ACTION ITEM:
Use the entries below and reproduce exactly the lines from the one containing "Source: Movie 2" down to the one containing "The authors inject", both of them included.

INFORMATION:
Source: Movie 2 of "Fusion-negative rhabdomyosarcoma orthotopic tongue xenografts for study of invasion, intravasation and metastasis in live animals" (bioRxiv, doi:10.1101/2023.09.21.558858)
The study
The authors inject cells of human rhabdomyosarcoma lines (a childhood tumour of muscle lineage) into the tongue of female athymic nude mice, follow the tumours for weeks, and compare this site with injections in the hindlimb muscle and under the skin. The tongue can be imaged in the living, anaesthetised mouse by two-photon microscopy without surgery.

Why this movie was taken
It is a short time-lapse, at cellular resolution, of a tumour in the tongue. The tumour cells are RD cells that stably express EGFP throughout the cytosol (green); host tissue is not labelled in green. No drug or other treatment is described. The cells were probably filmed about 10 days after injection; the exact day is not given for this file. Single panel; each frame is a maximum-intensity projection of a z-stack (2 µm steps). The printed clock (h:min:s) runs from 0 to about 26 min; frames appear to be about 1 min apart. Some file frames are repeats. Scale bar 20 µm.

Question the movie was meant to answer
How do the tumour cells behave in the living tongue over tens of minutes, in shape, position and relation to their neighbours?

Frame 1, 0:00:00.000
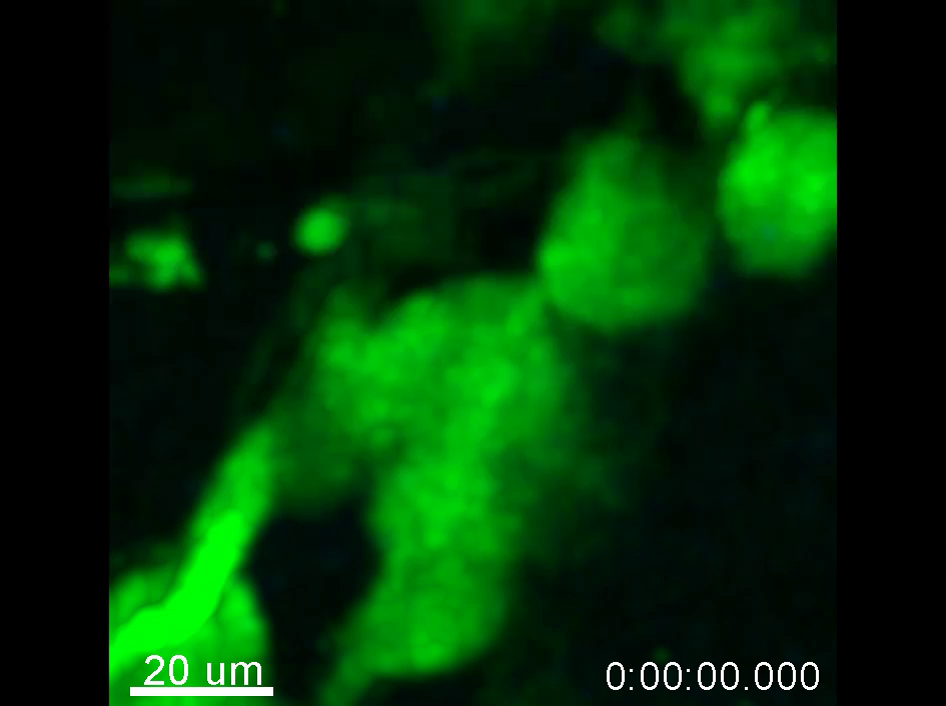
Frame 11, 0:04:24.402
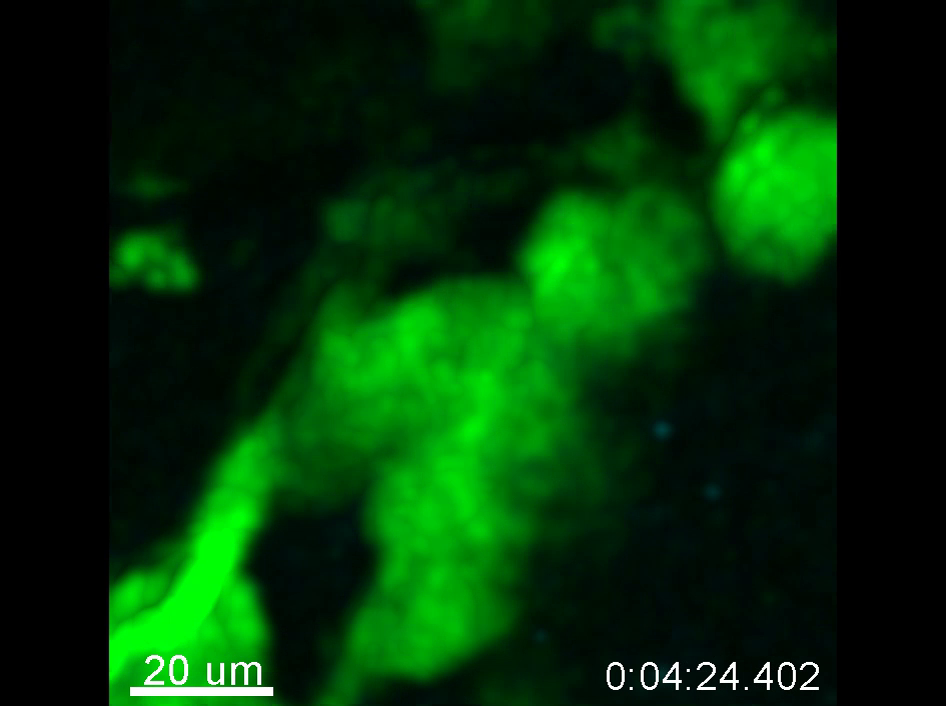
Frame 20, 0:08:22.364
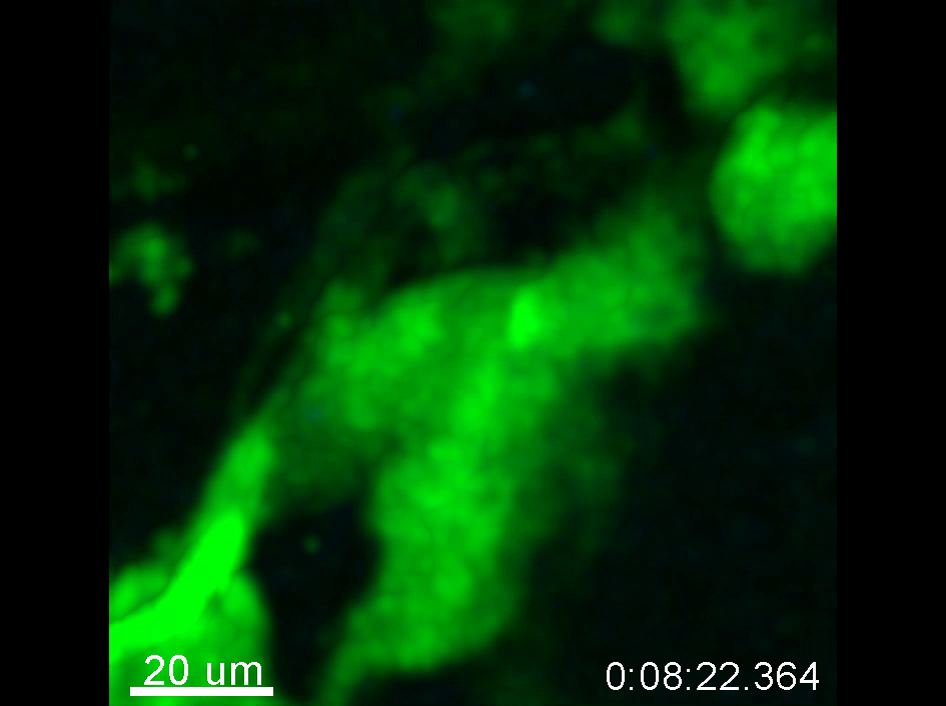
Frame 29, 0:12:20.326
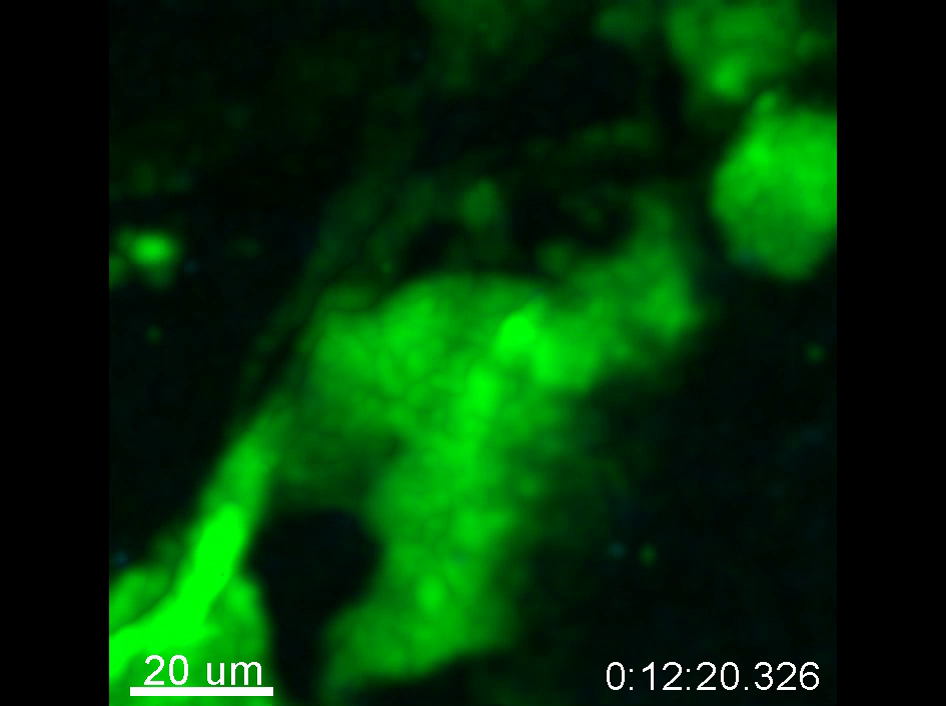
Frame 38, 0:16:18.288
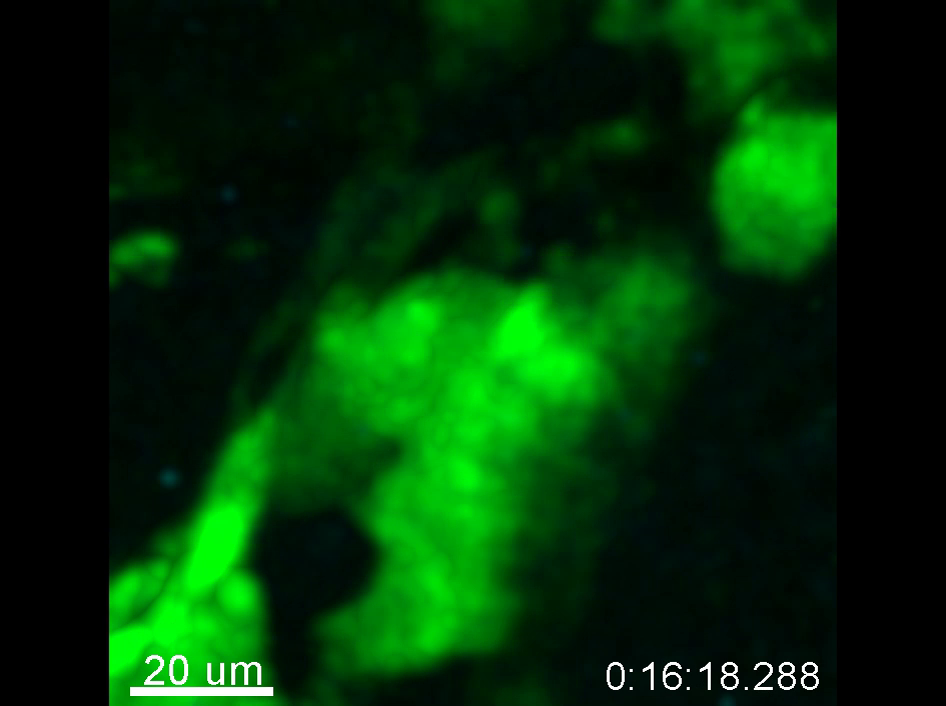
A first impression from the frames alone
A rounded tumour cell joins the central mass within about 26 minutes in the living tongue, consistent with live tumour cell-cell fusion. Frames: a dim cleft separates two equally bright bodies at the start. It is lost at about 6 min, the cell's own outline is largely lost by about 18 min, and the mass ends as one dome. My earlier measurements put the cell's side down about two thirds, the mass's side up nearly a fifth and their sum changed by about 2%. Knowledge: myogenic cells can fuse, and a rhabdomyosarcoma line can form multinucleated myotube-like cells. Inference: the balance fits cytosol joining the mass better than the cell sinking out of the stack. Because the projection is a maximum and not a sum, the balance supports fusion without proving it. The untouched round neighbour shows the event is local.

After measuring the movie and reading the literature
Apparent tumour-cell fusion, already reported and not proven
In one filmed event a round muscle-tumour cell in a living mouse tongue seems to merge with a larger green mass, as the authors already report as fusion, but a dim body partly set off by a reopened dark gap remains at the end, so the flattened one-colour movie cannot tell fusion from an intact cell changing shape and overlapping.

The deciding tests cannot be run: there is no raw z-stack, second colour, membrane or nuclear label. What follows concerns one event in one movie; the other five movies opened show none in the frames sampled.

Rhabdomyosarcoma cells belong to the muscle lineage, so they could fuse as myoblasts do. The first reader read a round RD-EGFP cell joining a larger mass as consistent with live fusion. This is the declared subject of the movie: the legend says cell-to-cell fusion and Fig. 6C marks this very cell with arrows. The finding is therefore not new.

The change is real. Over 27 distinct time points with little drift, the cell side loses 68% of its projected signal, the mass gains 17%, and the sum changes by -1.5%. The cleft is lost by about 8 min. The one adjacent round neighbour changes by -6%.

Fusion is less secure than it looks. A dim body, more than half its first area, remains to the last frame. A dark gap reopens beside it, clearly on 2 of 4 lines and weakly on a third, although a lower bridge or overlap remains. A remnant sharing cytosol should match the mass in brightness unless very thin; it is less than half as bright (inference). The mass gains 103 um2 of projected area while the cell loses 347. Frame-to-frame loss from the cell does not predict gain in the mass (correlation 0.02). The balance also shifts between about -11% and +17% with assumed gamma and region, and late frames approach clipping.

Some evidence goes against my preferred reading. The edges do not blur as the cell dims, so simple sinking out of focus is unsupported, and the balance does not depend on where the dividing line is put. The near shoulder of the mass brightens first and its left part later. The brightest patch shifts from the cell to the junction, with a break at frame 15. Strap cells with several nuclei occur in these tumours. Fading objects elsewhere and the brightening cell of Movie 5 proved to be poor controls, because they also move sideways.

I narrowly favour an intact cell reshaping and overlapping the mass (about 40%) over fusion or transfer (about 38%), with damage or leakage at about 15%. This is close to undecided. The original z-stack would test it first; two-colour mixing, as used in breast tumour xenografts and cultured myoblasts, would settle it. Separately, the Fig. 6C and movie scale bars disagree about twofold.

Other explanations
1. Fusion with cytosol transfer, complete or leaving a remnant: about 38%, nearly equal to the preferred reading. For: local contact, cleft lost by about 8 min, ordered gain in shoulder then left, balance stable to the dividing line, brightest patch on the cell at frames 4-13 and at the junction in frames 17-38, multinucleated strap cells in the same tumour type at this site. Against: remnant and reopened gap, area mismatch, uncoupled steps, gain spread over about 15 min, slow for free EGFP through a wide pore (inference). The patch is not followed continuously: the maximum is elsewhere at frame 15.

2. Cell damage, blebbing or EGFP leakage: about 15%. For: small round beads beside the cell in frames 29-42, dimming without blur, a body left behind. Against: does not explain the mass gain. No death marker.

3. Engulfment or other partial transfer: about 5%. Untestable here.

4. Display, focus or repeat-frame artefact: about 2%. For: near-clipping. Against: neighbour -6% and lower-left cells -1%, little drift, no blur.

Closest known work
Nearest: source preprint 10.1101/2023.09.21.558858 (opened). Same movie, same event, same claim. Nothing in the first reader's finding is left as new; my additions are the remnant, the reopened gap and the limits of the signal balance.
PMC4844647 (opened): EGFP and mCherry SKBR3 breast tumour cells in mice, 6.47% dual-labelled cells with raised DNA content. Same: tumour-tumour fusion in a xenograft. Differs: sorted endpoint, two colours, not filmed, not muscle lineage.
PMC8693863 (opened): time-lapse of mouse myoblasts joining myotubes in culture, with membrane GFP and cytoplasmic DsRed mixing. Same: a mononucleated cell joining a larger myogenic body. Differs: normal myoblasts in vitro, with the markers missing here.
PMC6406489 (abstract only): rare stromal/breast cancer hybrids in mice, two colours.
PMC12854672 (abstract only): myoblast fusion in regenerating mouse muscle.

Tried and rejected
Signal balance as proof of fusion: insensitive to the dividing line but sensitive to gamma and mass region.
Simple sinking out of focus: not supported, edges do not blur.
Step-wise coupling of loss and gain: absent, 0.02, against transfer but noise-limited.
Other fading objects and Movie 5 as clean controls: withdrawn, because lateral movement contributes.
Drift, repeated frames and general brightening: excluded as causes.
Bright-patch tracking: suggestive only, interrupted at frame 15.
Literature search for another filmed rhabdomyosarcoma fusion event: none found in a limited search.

==

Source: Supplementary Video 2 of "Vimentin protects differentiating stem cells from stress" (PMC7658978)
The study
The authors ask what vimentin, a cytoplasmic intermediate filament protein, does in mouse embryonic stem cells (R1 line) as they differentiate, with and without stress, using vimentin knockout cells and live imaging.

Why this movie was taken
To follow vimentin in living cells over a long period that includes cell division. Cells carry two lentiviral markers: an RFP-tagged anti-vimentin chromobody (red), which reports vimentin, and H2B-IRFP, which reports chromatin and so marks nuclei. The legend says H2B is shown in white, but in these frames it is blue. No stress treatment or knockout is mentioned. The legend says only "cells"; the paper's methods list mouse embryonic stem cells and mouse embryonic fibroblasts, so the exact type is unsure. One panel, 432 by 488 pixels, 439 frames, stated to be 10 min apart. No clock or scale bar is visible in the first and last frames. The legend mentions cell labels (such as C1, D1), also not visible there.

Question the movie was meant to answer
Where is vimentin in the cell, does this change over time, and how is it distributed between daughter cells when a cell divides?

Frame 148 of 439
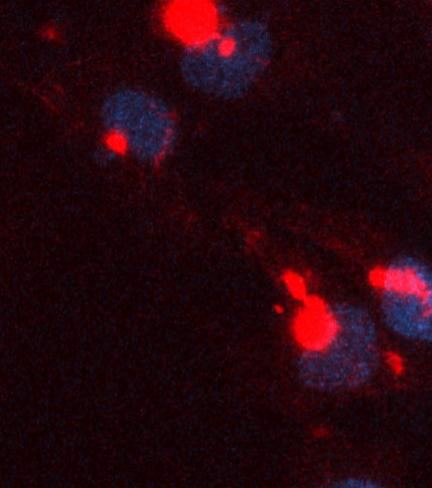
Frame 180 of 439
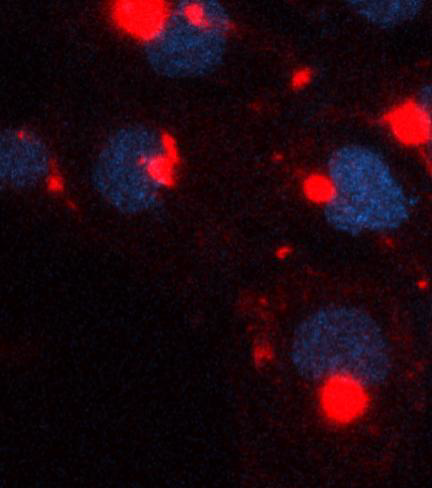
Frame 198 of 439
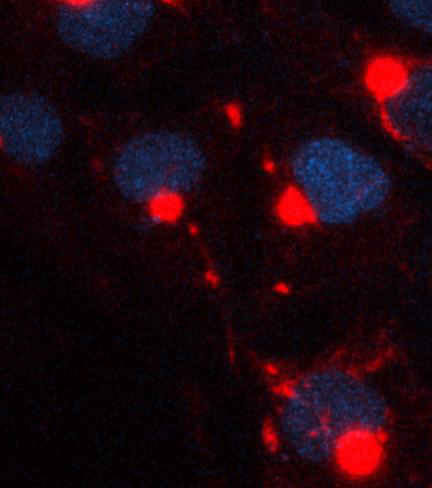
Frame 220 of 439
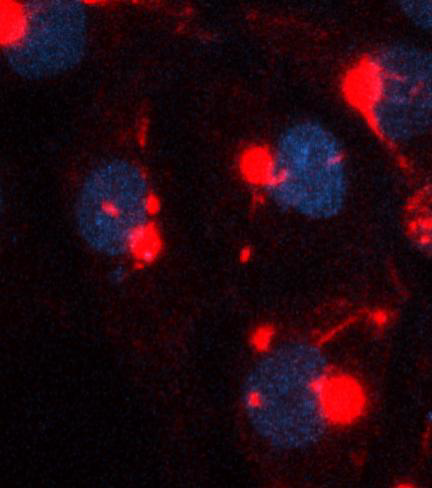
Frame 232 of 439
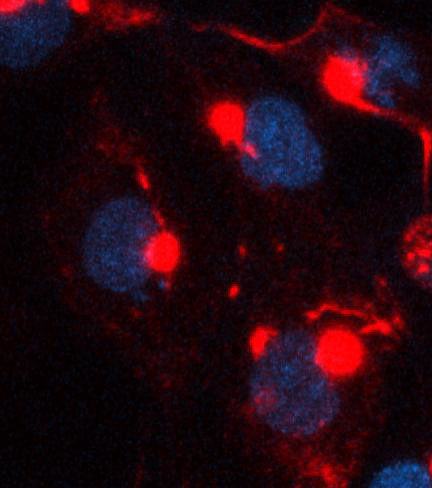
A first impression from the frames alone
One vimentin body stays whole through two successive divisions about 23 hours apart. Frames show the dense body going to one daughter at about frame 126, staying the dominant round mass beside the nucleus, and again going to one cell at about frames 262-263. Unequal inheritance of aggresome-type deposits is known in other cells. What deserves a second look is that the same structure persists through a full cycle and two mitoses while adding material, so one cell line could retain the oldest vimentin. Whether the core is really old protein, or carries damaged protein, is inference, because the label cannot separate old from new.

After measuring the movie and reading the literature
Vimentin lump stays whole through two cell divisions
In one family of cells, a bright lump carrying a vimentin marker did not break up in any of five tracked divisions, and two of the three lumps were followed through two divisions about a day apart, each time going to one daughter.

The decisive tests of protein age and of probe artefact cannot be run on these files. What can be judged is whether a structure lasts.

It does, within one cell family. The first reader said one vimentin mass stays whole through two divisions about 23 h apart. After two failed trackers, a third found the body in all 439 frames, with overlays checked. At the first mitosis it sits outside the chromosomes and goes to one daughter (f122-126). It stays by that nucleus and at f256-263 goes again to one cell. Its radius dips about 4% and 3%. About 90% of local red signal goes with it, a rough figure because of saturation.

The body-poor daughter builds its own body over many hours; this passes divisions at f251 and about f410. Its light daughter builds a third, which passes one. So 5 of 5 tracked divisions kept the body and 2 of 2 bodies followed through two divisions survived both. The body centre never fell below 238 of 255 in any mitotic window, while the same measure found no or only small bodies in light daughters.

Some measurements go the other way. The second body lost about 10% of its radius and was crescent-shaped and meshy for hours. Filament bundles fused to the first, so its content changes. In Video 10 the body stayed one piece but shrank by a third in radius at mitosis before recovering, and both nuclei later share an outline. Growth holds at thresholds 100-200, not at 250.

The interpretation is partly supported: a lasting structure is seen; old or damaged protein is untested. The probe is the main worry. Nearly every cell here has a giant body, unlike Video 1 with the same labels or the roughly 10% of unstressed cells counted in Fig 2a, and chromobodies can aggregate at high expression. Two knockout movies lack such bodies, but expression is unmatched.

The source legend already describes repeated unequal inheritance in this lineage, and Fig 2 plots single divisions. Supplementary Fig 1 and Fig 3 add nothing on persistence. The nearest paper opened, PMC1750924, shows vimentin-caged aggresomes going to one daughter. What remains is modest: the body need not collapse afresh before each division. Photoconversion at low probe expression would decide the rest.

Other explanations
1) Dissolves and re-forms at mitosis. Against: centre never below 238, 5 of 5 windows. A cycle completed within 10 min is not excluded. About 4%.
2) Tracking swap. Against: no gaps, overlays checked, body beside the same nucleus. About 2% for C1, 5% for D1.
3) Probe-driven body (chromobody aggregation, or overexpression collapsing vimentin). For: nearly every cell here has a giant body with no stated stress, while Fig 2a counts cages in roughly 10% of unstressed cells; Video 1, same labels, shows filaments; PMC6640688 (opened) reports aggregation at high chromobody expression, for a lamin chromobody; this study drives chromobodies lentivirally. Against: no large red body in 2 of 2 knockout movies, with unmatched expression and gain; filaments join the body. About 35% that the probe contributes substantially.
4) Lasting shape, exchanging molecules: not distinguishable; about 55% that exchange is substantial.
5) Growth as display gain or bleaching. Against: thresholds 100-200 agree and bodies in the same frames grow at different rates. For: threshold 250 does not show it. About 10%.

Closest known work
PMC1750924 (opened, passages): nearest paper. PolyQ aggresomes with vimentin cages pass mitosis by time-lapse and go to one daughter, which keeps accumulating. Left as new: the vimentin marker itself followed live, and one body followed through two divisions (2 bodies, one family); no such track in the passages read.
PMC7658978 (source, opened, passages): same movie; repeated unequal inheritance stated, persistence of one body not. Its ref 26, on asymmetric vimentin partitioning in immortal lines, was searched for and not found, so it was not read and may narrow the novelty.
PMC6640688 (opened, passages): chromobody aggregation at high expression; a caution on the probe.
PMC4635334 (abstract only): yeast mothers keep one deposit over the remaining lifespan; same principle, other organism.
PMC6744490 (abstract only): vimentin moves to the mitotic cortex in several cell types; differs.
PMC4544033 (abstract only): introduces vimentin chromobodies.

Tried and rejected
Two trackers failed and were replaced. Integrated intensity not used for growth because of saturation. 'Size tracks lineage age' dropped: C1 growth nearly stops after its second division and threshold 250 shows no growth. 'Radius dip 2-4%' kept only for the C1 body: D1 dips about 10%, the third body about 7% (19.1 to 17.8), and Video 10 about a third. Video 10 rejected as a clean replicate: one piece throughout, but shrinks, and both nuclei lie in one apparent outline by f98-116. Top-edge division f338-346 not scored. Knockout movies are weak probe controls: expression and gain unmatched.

WORKED SOLUTION:
Source: Movie 2 of "Fusion-negative rhabdomyosarcoma orthotopic tongue xenografts for study of invasion, intravasation and metastasis in live animals" (bioRxiv, doi:10.1101/2023.09.21.558858)
The study
The authors inject cells of human rhabdomyosarcoma lines (a childhood tumour of muscle lineage) into the tongue of female athymic nude mice, follow the tumours for weeks, and compare this site with injections in the hindlimb muscle and under the skin. The tongue can be imaged in the living, anaesthetised mouse by two-photon microscopy without surgery.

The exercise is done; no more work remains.